Picking up his fork he hunched over the plate and
hid his face.
“You don’t have to be embarrassed—”
“I run at night,” he whispered as he looked up. “Somewhere between one and three in the morning. I go running because normal people would be sleeping at that time—you’re sleeping at that time. But it’s the only time I don’t have to stay in my safe zone. I don’t watch television, or read the news, or travel more than twenty miles from where I’m living at the time. I avoid eye contact with those around me. Why? Because knowing that I might one day see her scares me. And now that I know who and where she is, the pain isn’t so bad anymore, but I can’t control the memories.”
He lifted his index finger to the poster hanging right beside my head. It was a Native American woman who stood on the mountains with a staff in her hands, looking over the forest. Pete was half Cree and Crow Indian so the imagery fit in perfectly with the theme of the diner.
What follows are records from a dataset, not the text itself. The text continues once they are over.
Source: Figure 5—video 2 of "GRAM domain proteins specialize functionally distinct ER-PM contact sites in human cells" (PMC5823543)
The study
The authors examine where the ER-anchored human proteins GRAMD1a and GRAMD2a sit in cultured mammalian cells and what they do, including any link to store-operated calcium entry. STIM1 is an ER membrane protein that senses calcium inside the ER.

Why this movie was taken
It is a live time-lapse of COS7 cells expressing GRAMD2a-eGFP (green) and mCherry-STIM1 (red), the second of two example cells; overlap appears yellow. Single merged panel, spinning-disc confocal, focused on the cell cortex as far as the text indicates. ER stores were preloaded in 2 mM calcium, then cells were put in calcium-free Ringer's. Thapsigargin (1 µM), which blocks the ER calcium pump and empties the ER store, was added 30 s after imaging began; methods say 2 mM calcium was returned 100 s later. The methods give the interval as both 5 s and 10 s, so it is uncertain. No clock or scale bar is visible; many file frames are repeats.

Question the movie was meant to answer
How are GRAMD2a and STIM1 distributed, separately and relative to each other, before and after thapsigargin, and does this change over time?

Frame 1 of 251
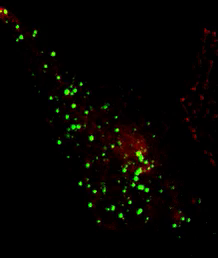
The main cell, a COS7 cell in calcium-free Ringer's, holds two ER membrane proteins that can meet the plasma membrane, and at rest they are arranged very differently. GRAMD2a is anchored in the ER, and its GRAM domain probably reaches across the narrow gap to plasma-membrane lipids. It is already gathered into discrete patches scattered over the cell cortex, as expected of standing ER–plasma membrane contacts. STIM1 senses calcium inside the ER. In other work, a full store keeps it inactive and mobile through the ER; when calcium falls, it oligomerizes, is trapped where ER meets plasma membrane, and opens Orai channels to refill the store.

Here STIM1 is mostly faint and diffuse, densest in a central region that is probably thicker ER, which fits a largely filled store. A few GRAMD2a patches, mainly near that region, also contain STIM1, but this may be bulk ER overlap rather than recruitment. The neighbouring cell shows patchy STIM1 without detectable GRAMD2a, so STIM1 can look clumped without visible GRAMD2a-eGFP; whether those clumps are contacts is unclear.

Thapsigargin will block the SERCA pump, letting ER calcium leak away. The test is whether activated STIM1 enters the existing GRAMD2a patches or builds separate ones, and whether GRAMD2a itself moves.

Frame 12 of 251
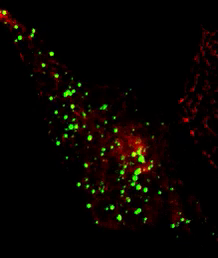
The GRAMD2a contacts hold their positions while more STIM1 signal becomes visible throughout the ER near the cortex. Most large GRAMD2a patches can be matched one to one, so GRAMD2a is probably held at lasting ER–plasma membrane contacts. The exceptions are local: patches beside the STIM1-rich central ER rearrange, and one cluster toward the cell's narrow extension draws closer together.

STIM1 strengthens in the extension and central ER as diffuse or short, strand-like signal rather than new discrete puncta. The gain is shared: STIM1 signal nearly doubles in both cells, and GRAMD2a brightens by about a quarter. Such a joint rise is better explained by a small focus change bringing more cortical ER into the optical section than by STIM1 leaving the bulk ER. This is only the third distinct image, 10 or 20 s into the recording at either stated interval, so thapsigargin, added at 30 s, has probably not arrived. STIM1 is still in its resting, unclustered state.

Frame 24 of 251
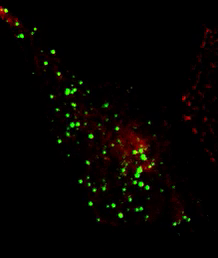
STIM1 still shows no sign of the store-depleted state. Its ER signal remains a diffuse central mass with weak strands, and no new cortical puncta form. The STIM1 gain in the previous note has reversed: signal fades in the cell body, in many GRAMD2a patches and in the neighbouring cell, back to about its starting level, and GRAMD2a dims with it. STIM1 trapped by store loss should persist or grow, and bleaching would not first raise the signal, so a brief focus change is the best explanation.

The GRAMD2a contacts persist without needing visible STIM1 enrichment. Most large patches keep their relative spacing while the whole field shifts slightly, so this is not migration of contacts. Small local remodelling does occur: an elongated patch near the cell's lower margin now resolves into two adjoining spots, and two large patches below the central ER sit closer together. This probably reflects ER or membrane rearrangement at the contacts, although a focus change could contribute.

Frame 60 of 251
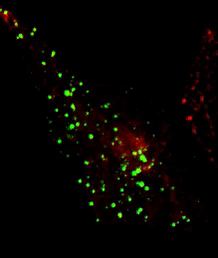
STIM1 remains in its resting arrangement: the central ER signal is still diffuse, and no new cortical puncta form across the cell body. A few GRAMD2a patches, including one near the lower margin, look slightly richer in STIM1, but the change is too small and scattered to call recruitment. Either the store is not yet depleted enough for STIM1 to oligomerize, or thapsigargin has not yet acted. STIM1 becomes somewhat more compact in the narrow extension and in the neighbour's clumps, which could be local ER movement, a focus change or the earliest clustering.

The GRAMD2a contacts keep their overall layout but remodel locally. The two adjoining spots near the lower margin close into one, so their earlier separation was temporary. One patch on the left side of the cell loosens into faint fragments, while large patches below the central ER shift against each other. GRAMD2a is thus probably held at long-lived contacts whose ER attachments can still slide, join or disperse, without visible STIM1 clustering.

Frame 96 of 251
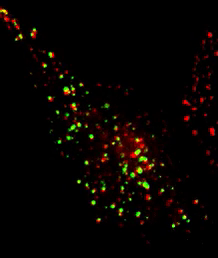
STIM1 has now switched to its store-depleted state. The neighbouring cell leads: its STIM1 strands and clumps gather into rounder, brighter puncta while the main cell has barely changed. In the main cell small foci then appear around frame 84, and one image later puncta are spread across the cell and the diffuse central ER signal begins to break into spots. This fits thapsigargin emptying the store: STIM1 loses luminal calcium, oligomerizes and is trapped where ER meets plasma membrane. Focus change would not convert diffuse signal to puncta or act on one cell first.

GRAMD2a largely keeps its layout, and STIM1 comes preferentially to it. The first rise lies largely over the GRAMD2a patches, about four times the gain at sites displaced from them. STIM1 then extends off one side: about four in five patches still had their strongest local STIM1 on top at frame 80, but fewer than half do now. Other puncta arise with no GRAMD2a, notably along the upper margin and in the lower-right part of the cell. STIM1 thus probably enters pre-existing contacts and grows into an adjoining domain, while also using separate sites. The offsets point in different directions, which argues against channel misalignment.

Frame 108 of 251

“Your life as a native American?”
He nodded. “She was too. But from another tribe that was at war with mine. I was brought as a captive, wounded. In that life, her father’s axe gave me this.” He tapped his face. “In every life, through some circumstance I get this scar. In that life, just as I woke, and all the memories came back she was already the one tending to me. She said she remembered the moment she saw me. We spoke for an hour. We reunited for an hour before my tribe attacked and she and I both died. One hour, can you believe that?”
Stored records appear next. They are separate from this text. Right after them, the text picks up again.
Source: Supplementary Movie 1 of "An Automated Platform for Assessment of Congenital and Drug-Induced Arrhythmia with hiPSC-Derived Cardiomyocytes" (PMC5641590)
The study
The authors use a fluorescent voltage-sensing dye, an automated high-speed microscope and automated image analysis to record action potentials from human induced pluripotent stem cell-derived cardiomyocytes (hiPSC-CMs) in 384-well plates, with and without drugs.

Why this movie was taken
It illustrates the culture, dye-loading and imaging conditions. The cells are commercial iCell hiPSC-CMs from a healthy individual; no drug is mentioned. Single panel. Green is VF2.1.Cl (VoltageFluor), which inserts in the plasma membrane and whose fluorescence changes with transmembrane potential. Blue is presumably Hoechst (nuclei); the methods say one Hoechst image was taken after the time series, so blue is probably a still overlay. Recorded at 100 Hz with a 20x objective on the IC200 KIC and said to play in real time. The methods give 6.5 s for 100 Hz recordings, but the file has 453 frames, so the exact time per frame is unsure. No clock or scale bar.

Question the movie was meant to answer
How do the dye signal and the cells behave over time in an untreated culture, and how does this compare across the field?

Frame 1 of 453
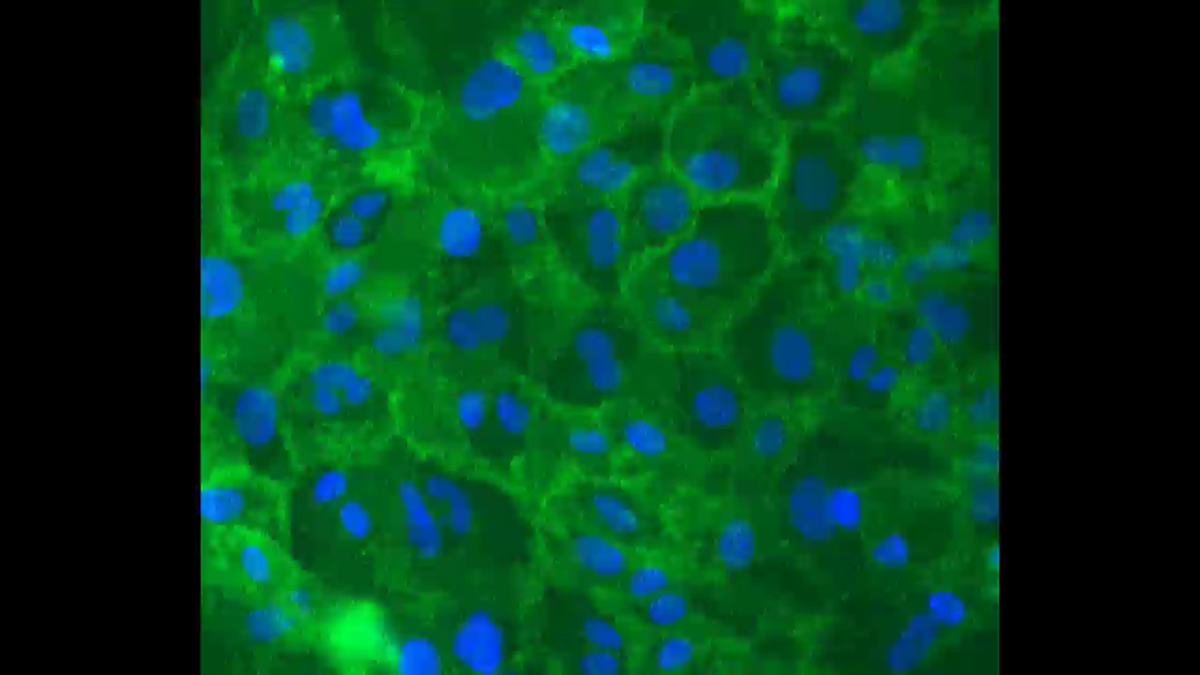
These iPSC-derived cardiomyocytes form a confluent, electrically excitable sheet, with VF2.1.Cl outlining several cells where their membranes meet, while elsewhere the membrane above and below each cell blurs into a diffuse haze. Closely paired nuclei in several cells suggest binucleation, common in cardiomyocytes, though overlapping neighbours could look the same. Nuclear size varies widely and some nuclei are lobed, so the culture is not uniform.

In cultures like this, pacemaker-like currents and weak resting K+ current let cells fire spontaneously. Na+ channels drive the upstroke, L-type Ca2+ channels sustain the plateau and trigger Ca2+ release and contraction, and K+ channels repolarize the membrane. Gap junctions pass current between neighbours, so a sheet usually fires nearly together. VF2.1.Cl brightens on depolarization, so each action potential should appear as a brief rise in membrane fluorescence; the movie tests whether that happens, and how evenly, without drug.

A single frame cannot say whether the cells are resting or depolarized. Differences between cells now, such as the dim multinucleated area and the very bright patch near the lower edge, probably reflect dye uptake, membrane amount or rounded, possibly dying cells, rather than voltage. The Hoechst nuclei, probably a still overlay, cannot report movement.

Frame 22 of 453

He snickered bitterly as he lifted a piece of bacon to his lips.
“Malachi…”
“You don’t have to look for the words. No one ever has the words. I don’t want your pity. Honestly, I don’t know what I want…I feel like…never mind.”
“No, tell me.” I reached for my fork too.
He forced himself to smile. “Are you my therapist now?”
“I’m your friend.”
His eyebrow raised. “Friend?”
“Yes.” I nodded. “You annoy me sometimes…a lot of the time actually. You’re stubborn, and you always know what to say to get right under my skin. But…you…you are both friend and family. I know my grandpa cares about you a lot too. Sometimes I would get a little jealous when you would make a bestsellers list. Grandpa always mutters under his breath ‘that’s my boy.’ It made me work harder. I’m a tad bit competitive.”